We consider collective choice problems where the set of social outcomes is a Cartesian product of finitely many finite sets. Each individual is assigned a two-level preference, defined as a pair involving a vector of strict rankings of elements in each of the sets and a strict ranking of social outcomes. A voting rule is called (resp. weakly) product stable at some two-level preference profile if every (resp. at least one) outcome formed by separate coordinate-wise choices is also an outcome of the rule applied to preferences over social outcomes. We investigate the (weak) product stability for the specific class of compromise solutions involving q-approval rules, where q lies between 1 and the number I of voters. Given a finite set X and a profile of I linear orders over X, a q-approval rule selects elements of X that gathers the largest support above q at the highest rank in the profile.
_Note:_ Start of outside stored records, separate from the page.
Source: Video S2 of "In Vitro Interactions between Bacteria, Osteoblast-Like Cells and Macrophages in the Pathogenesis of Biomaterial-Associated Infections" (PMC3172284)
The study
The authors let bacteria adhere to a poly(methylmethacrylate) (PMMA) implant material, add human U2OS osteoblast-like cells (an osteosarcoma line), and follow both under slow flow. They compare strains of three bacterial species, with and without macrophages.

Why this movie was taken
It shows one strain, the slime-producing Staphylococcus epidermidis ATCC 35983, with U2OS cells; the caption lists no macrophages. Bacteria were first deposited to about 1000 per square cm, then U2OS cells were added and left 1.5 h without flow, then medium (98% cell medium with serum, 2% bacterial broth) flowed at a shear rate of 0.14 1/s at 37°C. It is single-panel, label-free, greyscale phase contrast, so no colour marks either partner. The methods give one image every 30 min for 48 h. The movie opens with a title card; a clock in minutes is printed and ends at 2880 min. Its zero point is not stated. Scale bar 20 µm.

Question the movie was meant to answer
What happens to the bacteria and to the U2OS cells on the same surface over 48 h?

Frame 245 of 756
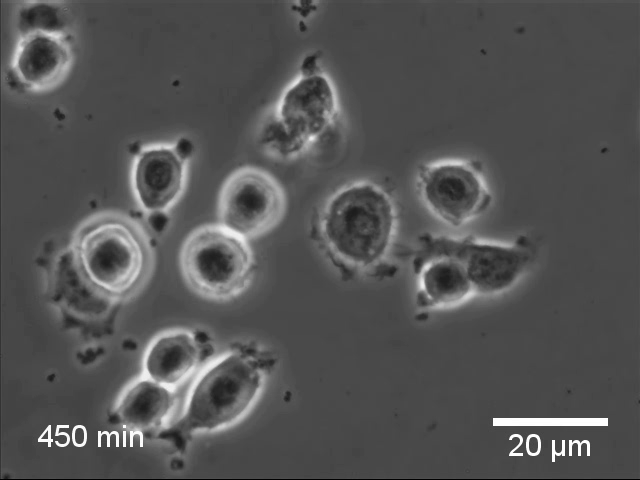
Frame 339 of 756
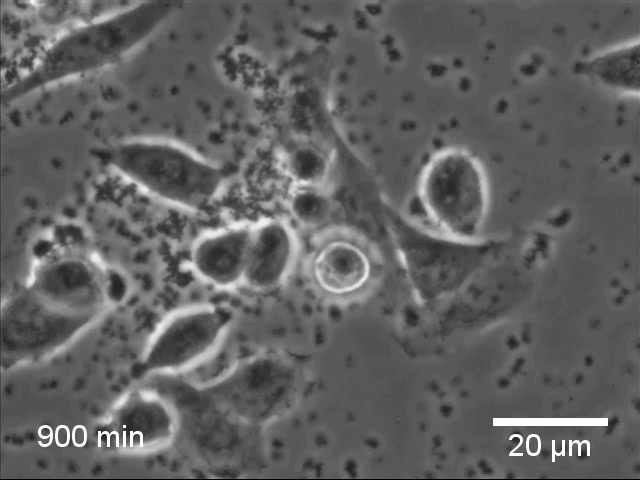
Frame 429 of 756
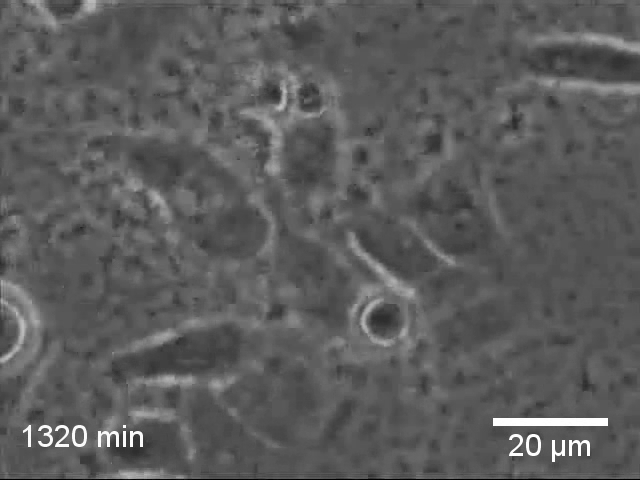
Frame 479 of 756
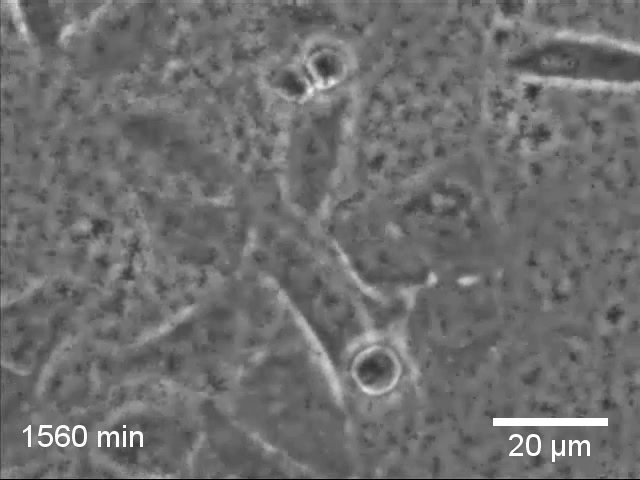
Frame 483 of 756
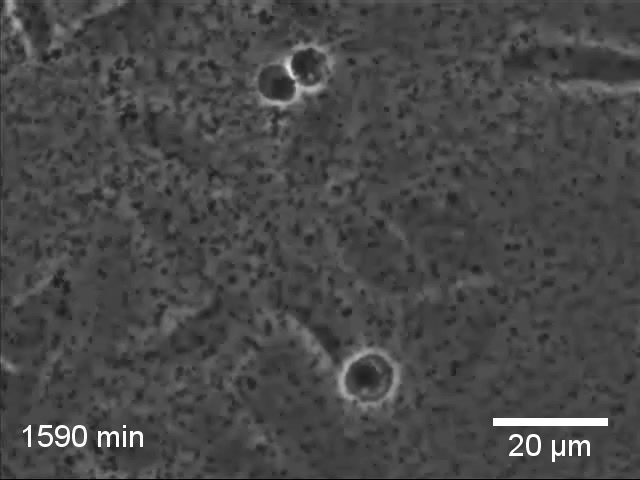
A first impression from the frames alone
The bacterial bloom is a local patch centred on the disintegrating upper clump, with a sharp edge at a row of U2OS cells. Seen: at 720 min cocci are scattered. By 810 min a dense patch of cocci and small clusters fills the space around the upper clump, which is itself replaced by dark granules among bacteria. Plastic just below the central rounded cells stays nearly clear. At 900 min the upper left is still far denser than the lower right. The notes treat the surge as growth plus supply by flow and describe the clump's death as merely preceding it. The shared place and time suggest other possibilities: bacteria multiplied in or on the dying cell and spilled out, its debris or DNA fed or trapped cocci, or the cells formed a flow shadow. Inference: these cannot be separated here, and the flow direction is not given.

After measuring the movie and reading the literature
Bacterial patch forms between cells, not around one
In one field, bacteria briefly became much denser in a pocket between human cells than on open plastic, but part of that pocket already held bacteria hours earlier, so the movie does not show that a breaking cell started or fed the bloom; the cause is untested.

The first reader saw bacteria bloom around a disintegrating clump, cut off by a row of U2OS cells. What cannot be tested comes first: there is no label, no death marker and no flow direction, and only one field of this strain. The cause is therefore inferred.

Pictures change about once per 60 clock minutes. The event happened between two pictures, 720 and 780 min; order within that hour is invisible.

Seen: one patch, 1 of 1 field. The gap beside the clump went from 0 to 6, 14 and 18 spots at 660, 720, 780 and 840 min (0 to 161 per 1000 um2), while plastic just below the row, twice the area, had 0-2. Three thresholds agree. By 960 min the contrast is gone at two of the three. The edge lasts a few hours.

It is not centred on the clump. At 780 min the pocket's far left end reads 184, the gap beside the clump 125, the clump's right side 17, and the patch runs past the row on the left. The left end held 3-12 spots at 480-720 min, though the part beside the clump was empty at 660. Whether the clump disintegrated is open: a flat cell body and two round bodies are at or near the site later, and it looked granular long before.

I favour multiplication of cocci already held between cells, with shuffling and some arrival, at about 55%. The pocket rose from 13 to 34 spots in an hour, 1.2-1.5 doublings, and open plastic surged an hour later, 15 to 46, within the general rise at 10-16 h in Figure 4. Against it, pocket counts were 12, 13, 34, 26, 36, 31 over 660-960 min: a single step, with falls at the left end, not steady growth. Arrival or redeposition (32%) explains a step well, and two other clusters rose five- to sixfold in an hour and then thinned. Spots in the pocket kept their places less well than those on open plastic until 720 min.

Release by a breaking cell is unlikely (8%) but not excluded. In the S. aureus movie, one measured area below blebbing cells stayed nearly bare while a colony grew elsewhere; that is another species, and a second strip was ambiguous. Published entry of S. epidermidis into bone cells is low.

Figures 1-5 of the paper show averages and an even 18 h lawn, not this pocket. What is left as new is one transient uneven patch, an ordinary kind of event. Labelled bacteria, a permeability dye and minute-scale imaging with known flow would decide.

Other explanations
1. Arrival and redeposition of bacteria or aggregates, about 32% as main cause. For: clusters at 2 of 2 other places measured (chosen because they stood out) go 8, 6, 38, 13 spots and 3, 7, 37, 9 at 720, 780, 840, 900 min, too fast for growth alone and then lost; pocket counts jump once. Against: pocket partly seeded before; cluster counts depend on focus and halo.

2. Release from, or feeding by, a breaking cell, about 8%. For: the clump's change and the jump share one interval; dark granules lie on it, and at 720 min some spots sit against its left side; it was granular earlier. Against: earlier seeding at the far end, no peak at the clump, little on its right, dense clusters elsewhere, S1 (other species, 1 area). PMC3696042 reports low entry, in other cells and strains.

3. Flow shadow by the row: not testable alone, as direction is unknown; may help hold bacteria. Reckoning: at 0.14 1/s, speed 1 um above the plastic is 0.14 um/s, about 500 um per hour, so loose cocci would leave the 133 um field unless attached or sheltered.

4. Artefact as the whole effect, about 3%: lost halos uncover bacteria near the clump, but areas lie on plastic and three thresholds agree.

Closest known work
PMC3172284 (opened), the nearest: same movie and strain; averaged growth curve, even lawn at 18 h, macrophage burst releasing bacteria. Left over: one short-lived pocket between U2OS cells, not described there. PMC3696042 (opened, passages): S. epidermidis enters and adheres poorly to MG63, with low entry in primary bone cells; no spatial growth. PMC9302970 (opened, passages): S. epidermidis binds surface fibrillated fibronectin through Embp, a possible but untested reason for holding near cells. PMC12844980 (abstract only): S. aureus growth, exodus and regrowth under flow, without host cells. Searches gave no direct match in titles and openings; a limited search.

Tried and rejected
Automatic masks with sectors around the clump: the mask swallowed the dense gap through its halos, so it serves only for open plastic. Flow direction from spot displacement: no consistent shift; small shifts before 720 min look like drift; after 780 min no convincing match. Whole-frame LoG counts: they count cell interiors and halos. S1 area 'near dying cells' at 1290-1470 min (1, 5, 26 spots) was crossed by a cell and is not used.

Well-known q-approval rules are the Fallback Bargaining solution (q=I) and the Majoritarian Compromise (q=⌈I2⌉). We assume that coordinate-wise rankings and rankings of social outcomes are related in a neutral way, and we investigate the existence of neutral two-level preference domains that ensure the weak product stability of q-approval rules. We show that no such domain exists unless either q=I or very special cases prevail. Moreover, we characterize the neutral two-level preference domains over which the Fallback Bargaining solution is weakly product stable.

Suggested Citation

  • Hayrullah Dindar & Jean Lainé, 2022. "Compromise in combinatorial vote," Post-Print hal-03576075, HAL.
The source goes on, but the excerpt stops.